Creato il 30 aprile 2013 da Topolinamarta

Buona sera, cari lettori!
Ricordate del concorso di scrittura bandito dalla mia scuola un anno fa, a cui avevo partecipato col racconto “La biblioteca di notte”? Be’, la vostra Topolina ha pensato bene di fare il bis, iscrivendosi anche all’edizione di quest’anno, questa volta sperando di avere maggior fortuna (l’anno scorso, infatti, il mio racconto era stato selezionato tra i finalisti, ma non era riuscito per poco a salire sul podio dei vincitori)… che nemmeno in questa occasione, ahimè, ha guardato dalla mia parte: ho passato la selezione, ma anche ‘sta volta non sono più riuscita ad andare avanti.
In ogni caso ciò non basta certo a scoraggiare la prode Topolina, che sa già per certo di volerci riprovare per l’ultima volta. Nel frattempo, vi invito ancora una volta a leggere il mio racconto e a dirmi cosa ne pensate!

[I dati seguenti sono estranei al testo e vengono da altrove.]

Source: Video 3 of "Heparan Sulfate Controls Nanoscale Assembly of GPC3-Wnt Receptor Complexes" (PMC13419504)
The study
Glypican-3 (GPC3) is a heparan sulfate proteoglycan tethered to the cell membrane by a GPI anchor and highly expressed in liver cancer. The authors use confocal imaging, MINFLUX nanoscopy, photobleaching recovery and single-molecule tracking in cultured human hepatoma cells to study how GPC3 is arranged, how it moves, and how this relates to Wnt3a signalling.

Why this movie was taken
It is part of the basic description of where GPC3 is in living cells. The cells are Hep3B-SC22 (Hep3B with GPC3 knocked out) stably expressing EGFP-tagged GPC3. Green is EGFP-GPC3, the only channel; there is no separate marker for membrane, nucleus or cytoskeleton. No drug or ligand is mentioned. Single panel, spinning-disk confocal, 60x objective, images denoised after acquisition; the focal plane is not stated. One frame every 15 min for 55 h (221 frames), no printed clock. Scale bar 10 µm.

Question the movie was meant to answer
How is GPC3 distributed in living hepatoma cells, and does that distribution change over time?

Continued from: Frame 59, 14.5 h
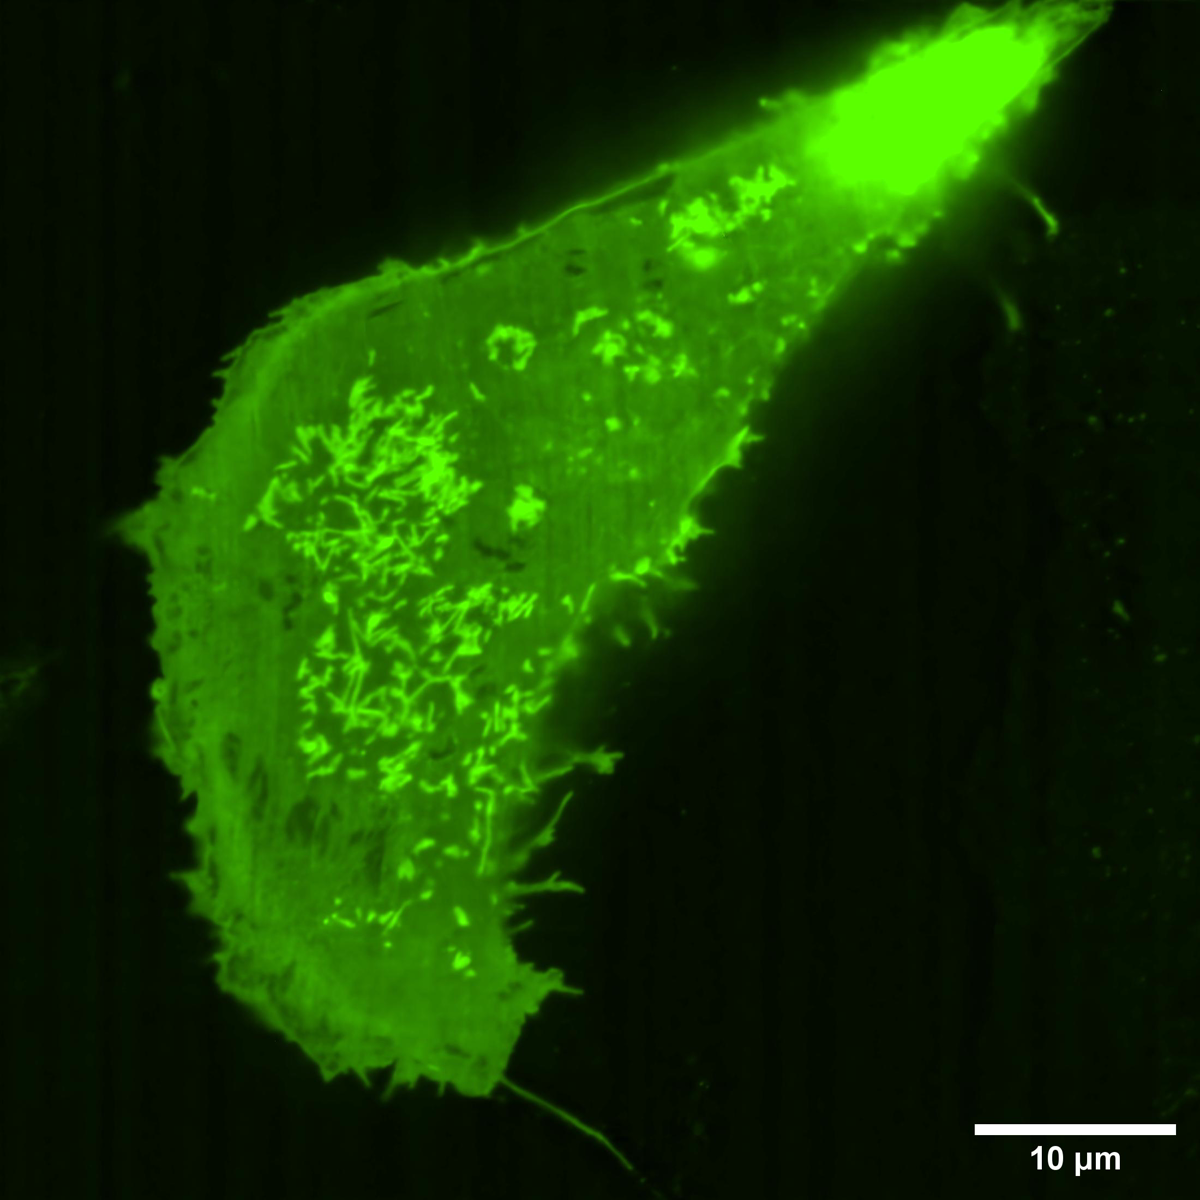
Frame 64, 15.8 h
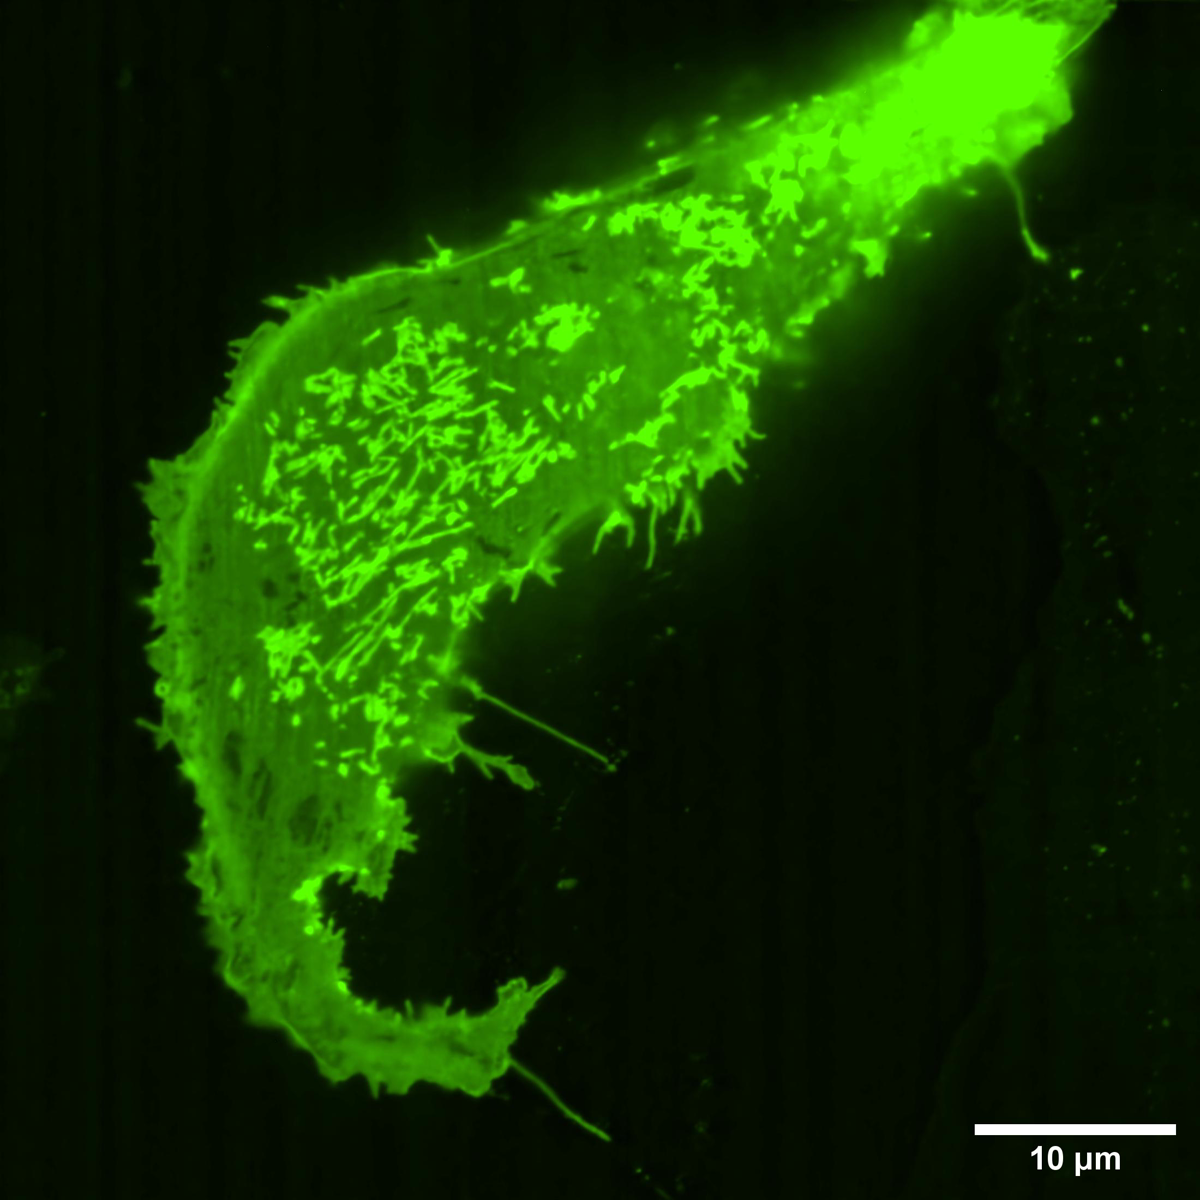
The cell gave way along its lower concave margin, turning the broad lower end into a thin hook still held at its tip. The margin dropped back about 6 µm by 14.8 h and reached some 9 µm at its deepest by 15.0 h. The notch then held, while the edge above it kept receding more slowly. That quick-then-slow course fits local adhesion failure under actomyosin tension until firmer attachments took the load. The presumed adhesion streaks did not move: they lie in the surviving flank, and the innermost sits in the stub that stayed standing beside the notch, supporting that reading.

Retraction pulled GPC3-coated fibres taut, then one lost its anchor: by 15.5 h it had shortened, leaving a small GPC3-positive remnant near its former tip. Membrane-bound GPC3 was probably torn off onto the substrate. A small lobe pushed out from this margin at 15.0 h but soon shrank.

The two mid-body rod fields merged, with many longer rods roughly parallel, perhaps folds aligned by tension. From 15.2 h rods returned beside the arm as the bulge's body-side edge thinned and broke into clusters, suggesting the bulge is giving membrane back, though local regrowth is possible.

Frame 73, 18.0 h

Prima di proporvelo, permettete che vi dia qualche indicazione in più.
Innanzitutto, il tema dell’edizione 2013 era “Ricordi di scuola”, come al solito da sviluppare in un testo di massimo 10’000 battute: hanno passato la selezione 9 racconti su circa 30, che sono stati inseriti nel libretto di cui vedete qui a destra la copertina.
Anche in questo caso il titolo mi solleticava non poco: come per “La biblioteca di notte” ho pensato di buttare giù un’idea che mi ronzava in testa da un pezzo, e che potrebbe essere l’antefatto di un vero e proprio libro che mi piacerebbe scrivere… però intanto prendetelo così com’è, che va già bene.
Purtroppo credo che il perno attorno a cui ruota l’intero racconto sia anche un po’ il suo punto debole (nonché, forse, uno degli aspetti che hanno contribuito a non farmi vincere), cioè che si tratta di una storia ispirata alla realtà, e che quindi chi non è a contatto con essa rischia di non capirne tutti i dettagli. Tuttavia anche lettori estranei mi hanno assicurato che diverte lo stesso, quindi spero che piaccia anche a voi.
Se qualche passo risultasse oscuro, ovviamente, non esitate a chiedere spiegazioni, e… consideratela una piccola vendetta che mi sono concessa contro la situazione che alcuni professori stanno creando nella mia classe

A questo punto, credo non ci sia altro da dire. Buona lettura!

~ La classe dei famosi ~

Benvenuto, mio caro lettore! Prego, siediti, fai come se fossi a casa tua, e soprattutto mettiti comodo. Del resto, so bene che se stai leggendo codeste parole è perché hai voglia di sollazzarti con una bella storia.
Sì, hai indovinato: io sono qui per raccontartela, questa bella storia, e ti suggerisco di ritenerti fortunato, perché ti assicuro che ben pochi hanno avuto il piacere – ma che dico… l’onore! – di leggerla.
Se accetti un consiglio spassionato, però, non alzarti prima della fine, specie se sei debole di cuore: come dicono in tv, “La lettura di questo racconto è sconsigliata a un pubblico facilmente suscettibile o soggetto ad attacchi di panico”.
Hai allacciato le cinture, dunque? Bene, ora possiamo partire con la nostra storia.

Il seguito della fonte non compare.